--- What you will do ---
With the pictures omitted, repeat exactly the lines below starting with the line that has "How, if at all, do" and going on through the line that has "Frame 320, 46:30 min:sec".
Information supplied section start
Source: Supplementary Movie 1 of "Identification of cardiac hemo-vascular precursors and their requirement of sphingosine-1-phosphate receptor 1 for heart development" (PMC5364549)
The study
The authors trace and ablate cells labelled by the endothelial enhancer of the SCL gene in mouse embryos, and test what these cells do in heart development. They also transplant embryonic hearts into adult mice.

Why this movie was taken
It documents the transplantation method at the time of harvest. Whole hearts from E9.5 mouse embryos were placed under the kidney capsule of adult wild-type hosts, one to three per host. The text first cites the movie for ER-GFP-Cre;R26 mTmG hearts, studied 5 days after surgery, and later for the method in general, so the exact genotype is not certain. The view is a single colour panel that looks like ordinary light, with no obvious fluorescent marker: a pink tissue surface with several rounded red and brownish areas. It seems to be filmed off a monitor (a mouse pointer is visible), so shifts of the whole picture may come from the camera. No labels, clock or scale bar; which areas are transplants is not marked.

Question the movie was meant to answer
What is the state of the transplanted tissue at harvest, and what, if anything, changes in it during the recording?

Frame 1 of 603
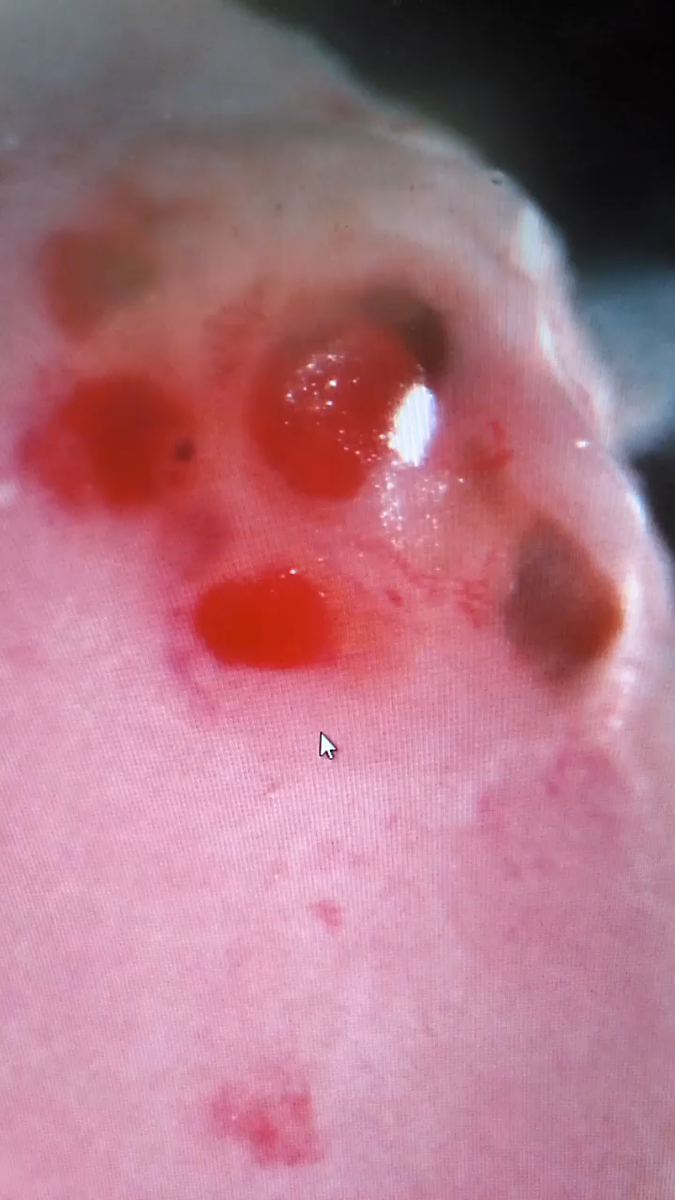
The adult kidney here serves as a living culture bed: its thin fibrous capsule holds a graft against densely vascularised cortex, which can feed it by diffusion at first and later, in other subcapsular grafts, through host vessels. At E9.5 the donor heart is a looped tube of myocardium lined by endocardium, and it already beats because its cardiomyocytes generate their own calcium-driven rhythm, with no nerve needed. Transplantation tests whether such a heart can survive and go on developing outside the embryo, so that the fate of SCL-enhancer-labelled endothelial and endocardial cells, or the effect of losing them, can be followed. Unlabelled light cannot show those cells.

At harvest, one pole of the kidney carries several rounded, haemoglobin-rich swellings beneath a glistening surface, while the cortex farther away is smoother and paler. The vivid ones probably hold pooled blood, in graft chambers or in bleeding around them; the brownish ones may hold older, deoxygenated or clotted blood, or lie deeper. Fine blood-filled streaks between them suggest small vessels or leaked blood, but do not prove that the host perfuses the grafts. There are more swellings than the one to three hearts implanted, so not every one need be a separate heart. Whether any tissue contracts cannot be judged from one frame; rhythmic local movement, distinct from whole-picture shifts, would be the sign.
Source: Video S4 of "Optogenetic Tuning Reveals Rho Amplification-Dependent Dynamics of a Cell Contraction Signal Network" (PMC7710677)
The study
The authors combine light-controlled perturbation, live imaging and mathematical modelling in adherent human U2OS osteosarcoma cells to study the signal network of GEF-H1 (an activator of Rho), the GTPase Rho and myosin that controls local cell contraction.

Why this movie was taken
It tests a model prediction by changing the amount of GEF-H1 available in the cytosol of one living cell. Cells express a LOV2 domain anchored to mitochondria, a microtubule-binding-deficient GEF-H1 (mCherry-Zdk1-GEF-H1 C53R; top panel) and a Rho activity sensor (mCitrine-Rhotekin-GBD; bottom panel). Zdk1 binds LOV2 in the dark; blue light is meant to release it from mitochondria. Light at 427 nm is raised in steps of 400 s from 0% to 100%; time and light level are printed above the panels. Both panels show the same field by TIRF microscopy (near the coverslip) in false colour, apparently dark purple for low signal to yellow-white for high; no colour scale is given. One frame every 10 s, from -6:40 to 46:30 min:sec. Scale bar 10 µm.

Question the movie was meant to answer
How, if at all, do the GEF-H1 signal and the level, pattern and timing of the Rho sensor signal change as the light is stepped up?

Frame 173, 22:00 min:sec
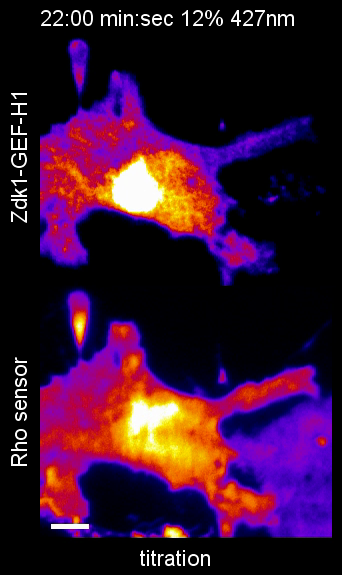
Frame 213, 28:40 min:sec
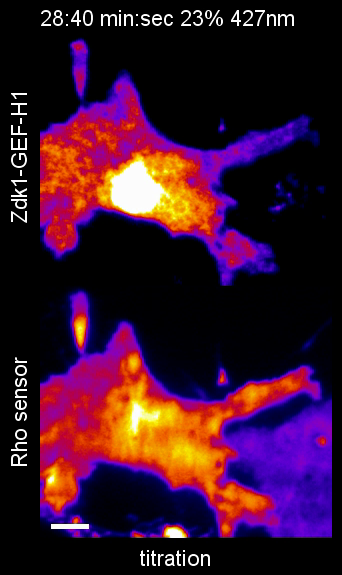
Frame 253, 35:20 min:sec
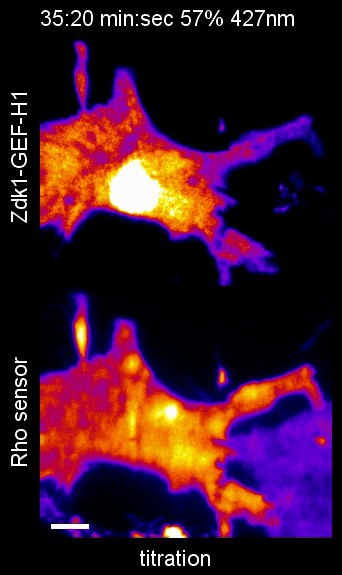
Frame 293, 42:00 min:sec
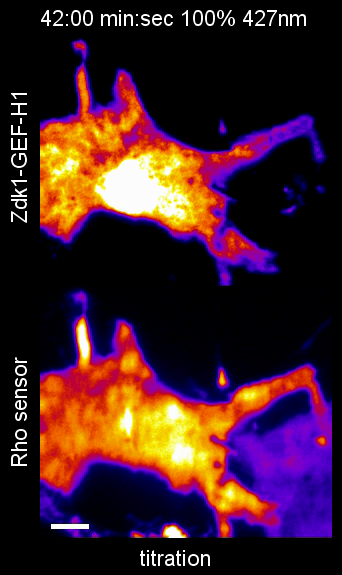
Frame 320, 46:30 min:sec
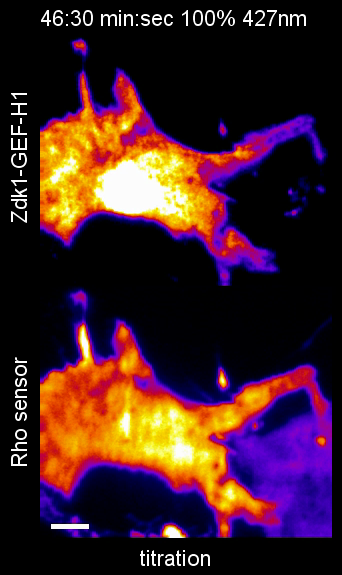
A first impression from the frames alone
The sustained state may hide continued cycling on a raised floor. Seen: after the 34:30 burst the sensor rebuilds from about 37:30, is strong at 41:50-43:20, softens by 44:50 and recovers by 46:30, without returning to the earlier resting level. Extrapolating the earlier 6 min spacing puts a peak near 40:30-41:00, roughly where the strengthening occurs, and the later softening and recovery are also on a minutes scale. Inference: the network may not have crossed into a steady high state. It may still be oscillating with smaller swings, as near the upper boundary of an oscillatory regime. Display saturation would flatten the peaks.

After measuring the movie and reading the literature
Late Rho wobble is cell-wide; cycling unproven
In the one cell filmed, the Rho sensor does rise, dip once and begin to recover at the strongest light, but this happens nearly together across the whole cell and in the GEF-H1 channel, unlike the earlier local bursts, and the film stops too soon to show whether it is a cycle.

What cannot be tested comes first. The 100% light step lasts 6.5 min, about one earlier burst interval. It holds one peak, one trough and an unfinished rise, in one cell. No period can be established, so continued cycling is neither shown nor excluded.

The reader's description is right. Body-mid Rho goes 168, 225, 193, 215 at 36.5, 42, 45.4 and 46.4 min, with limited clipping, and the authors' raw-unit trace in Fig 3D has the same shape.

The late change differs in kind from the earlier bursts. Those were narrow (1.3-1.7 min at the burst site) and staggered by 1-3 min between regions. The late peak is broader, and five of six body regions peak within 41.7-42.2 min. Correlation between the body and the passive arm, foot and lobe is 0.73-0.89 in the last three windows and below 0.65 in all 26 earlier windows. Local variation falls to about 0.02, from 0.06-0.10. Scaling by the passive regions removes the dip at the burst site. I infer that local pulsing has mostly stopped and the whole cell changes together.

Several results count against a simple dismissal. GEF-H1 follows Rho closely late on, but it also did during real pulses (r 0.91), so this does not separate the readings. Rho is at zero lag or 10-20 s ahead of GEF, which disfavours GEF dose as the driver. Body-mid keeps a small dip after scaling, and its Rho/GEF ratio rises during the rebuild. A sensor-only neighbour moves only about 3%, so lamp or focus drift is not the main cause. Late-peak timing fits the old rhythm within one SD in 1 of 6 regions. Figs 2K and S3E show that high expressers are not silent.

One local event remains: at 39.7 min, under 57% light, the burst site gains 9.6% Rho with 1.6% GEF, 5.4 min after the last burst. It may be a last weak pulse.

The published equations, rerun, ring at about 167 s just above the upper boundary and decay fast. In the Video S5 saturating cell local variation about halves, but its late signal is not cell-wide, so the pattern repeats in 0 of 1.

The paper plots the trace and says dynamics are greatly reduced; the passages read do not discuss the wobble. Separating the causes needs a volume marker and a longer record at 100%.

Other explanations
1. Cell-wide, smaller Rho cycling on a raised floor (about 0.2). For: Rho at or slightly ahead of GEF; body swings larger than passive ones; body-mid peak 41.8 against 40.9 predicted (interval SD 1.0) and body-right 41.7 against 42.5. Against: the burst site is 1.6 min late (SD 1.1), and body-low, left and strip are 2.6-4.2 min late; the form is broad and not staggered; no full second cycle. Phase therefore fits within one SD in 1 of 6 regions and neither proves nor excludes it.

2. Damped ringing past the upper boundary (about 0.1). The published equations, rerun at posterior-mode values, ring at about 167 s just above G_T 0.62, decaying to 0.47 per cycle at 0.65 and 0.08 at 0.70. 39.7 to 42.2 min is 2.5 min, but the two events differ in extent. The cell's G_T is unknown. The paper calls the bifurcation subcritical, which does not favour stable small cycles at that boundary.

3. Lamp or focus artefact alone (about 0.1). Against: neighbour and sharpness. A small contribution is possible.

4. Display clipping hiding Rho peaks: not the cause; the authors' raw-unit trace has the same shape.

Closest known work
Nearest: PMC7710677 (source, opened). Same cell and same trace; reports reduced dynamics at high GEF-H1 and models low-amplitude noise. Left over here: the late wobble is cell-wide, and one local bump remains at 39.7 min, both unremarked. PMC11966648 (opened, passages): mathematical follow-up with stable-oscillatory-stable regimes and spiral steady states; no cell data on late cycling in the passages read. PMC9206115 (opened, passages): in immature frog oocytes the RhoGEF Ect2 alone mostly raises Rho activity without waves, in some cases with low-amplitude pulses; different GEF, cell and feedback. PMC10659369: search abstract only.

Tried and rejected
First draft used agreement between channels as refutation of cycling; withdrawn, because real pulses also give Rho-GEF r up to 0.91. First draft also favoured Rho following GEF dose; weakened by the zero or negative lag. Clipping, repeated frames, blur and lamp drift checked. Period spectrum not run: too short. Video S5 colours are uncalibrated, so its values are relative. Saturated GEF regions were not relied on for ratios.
Information supplied section end
Information supplied section start
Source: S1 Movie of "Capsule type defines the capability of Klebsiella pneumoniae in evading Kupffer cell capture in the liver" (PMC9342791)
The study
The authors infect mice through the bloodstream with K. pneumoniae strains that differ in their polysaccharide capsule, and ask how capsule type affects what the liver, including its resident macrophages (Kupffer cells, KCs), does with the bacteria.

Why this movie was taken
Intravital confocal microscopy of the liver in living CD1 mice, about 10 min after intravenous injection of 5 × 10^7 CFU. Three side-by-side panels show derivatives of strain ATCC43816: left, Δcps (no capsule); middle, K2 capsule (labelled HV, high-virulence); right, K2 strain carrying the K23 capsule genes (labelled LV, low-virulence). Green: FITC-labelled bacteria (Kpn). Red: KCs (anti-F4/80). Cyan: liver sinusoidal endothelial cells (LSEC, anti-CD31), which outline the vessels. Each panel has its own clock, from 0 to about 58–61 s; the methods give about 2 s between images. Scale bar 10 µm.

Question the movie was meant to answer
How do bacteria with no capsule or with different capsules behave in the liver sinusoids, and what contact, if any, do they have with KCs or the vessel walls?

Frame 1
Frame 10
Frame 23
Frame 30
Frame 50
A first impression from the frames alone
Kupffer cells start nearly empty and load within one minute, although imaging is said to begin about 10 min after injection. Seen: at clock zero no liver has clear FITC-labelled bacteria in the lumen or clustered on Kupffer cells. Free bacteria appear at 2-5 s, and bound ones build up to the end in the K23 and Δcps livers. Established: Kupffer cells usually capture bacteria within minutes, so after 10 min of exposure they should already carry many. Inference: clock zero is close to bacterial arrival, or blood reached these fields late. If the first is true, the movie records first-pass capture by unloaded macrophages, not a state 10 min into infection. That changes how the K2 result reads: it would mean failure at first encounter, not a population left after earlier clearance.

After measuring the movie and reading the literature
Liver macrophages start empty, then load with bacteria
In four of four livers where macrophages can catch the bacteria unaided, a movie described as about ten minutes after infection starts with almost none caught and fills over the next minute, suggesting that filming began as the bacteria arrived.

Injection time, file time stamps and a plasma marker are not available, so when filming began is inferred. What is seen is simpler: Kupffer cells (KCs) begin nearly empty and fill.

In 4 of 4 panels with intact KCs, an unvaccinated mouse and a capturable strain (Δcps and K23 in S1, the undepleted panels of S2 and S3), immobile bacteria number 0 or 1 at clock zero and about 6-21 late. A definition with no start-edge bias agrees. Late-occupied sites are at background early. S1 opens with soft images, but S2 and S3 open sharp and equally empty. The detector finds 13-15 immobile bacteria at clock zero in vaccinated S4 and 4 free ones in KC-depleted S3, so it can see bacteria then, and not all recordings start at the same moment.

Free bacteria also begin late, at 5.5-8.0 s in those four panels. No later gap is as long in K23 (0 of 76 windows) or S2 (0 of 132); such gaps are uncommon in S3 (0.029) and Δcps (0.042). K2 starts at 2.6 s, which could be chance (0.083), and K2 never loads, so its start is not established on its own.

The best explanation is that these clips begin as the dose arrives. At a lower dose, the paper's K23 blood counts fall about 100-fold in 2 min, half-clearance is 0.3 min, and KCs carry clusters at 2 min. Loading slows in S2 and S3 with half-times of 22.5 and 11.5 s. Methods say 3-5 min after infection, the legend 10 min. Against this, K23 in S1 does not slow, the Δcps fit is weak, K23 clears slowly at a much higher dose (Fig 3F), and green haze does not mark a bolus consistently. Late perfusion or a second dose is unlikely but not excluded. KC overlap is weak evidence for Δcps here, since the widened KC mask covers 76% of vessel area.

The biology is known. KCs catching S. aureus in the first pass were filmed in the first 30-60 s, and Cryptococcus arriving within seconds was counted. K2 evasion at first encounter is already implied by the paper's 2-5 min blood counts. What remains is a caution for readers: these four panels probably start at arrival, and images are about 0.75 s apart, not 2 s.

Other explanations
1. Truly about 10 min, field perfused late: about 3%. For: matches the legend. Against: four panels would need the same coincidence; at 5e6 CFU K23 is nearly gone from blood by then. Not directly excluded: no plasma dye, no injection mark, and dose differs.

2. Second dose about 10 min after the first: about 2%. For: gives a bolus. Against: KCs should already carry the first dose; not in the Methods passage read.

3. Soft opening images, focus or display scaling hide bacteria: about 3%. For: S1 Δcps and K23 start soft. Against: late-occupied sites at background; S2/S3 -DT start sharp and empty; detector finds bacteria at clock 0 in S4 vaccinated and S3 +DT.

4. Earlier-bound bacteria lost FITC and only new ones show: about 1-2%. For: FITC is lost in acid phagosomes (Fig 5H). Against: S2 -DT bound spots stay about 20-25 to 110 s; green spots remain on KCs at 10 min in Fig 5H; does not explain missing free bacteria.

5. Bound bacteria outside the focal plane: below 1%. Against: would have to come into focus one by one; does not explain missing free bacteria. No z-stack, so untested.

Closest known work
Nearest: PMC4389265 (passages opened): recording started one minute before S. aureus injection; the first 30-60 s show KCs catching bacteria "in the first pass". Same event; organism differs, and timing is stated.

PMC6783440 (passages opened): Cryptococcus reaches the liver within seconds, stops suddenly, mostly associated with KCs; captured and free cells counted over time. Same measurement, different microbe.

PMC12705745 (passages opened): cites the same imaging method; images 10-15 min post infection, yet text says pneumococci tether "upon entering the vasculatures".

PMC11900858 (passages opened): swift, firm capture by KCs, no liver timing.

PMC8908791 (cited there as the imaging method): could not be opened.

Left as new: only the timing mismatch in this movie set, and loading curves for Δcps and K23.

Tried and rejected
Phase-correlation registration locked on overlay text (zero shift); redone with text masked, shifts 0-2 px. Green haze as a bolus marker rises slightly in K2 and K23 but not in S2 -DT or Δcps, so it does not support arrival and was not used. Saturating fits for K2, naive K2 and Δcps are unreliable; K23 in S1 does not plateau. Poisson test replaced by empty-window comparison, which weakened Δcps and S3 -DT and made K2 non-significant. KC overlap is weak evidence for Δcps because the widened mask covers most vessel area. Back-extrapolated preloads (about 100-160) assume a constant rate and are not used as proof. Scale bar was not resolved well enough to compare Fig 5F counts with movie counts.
Information supplied section end
--- Answer space ---
How, if at all, do the GEF-H1 signal and the level, pattern and timing of the Rho sensor signal change as the light is stepped up?

Frame 173, 22:00 min:sec
Frame 213, 28:40 min:sec
Frame 253, 35:20 min:sec
Frame 293, 42:00 min:sec
Frame 320, 46:30 min:sec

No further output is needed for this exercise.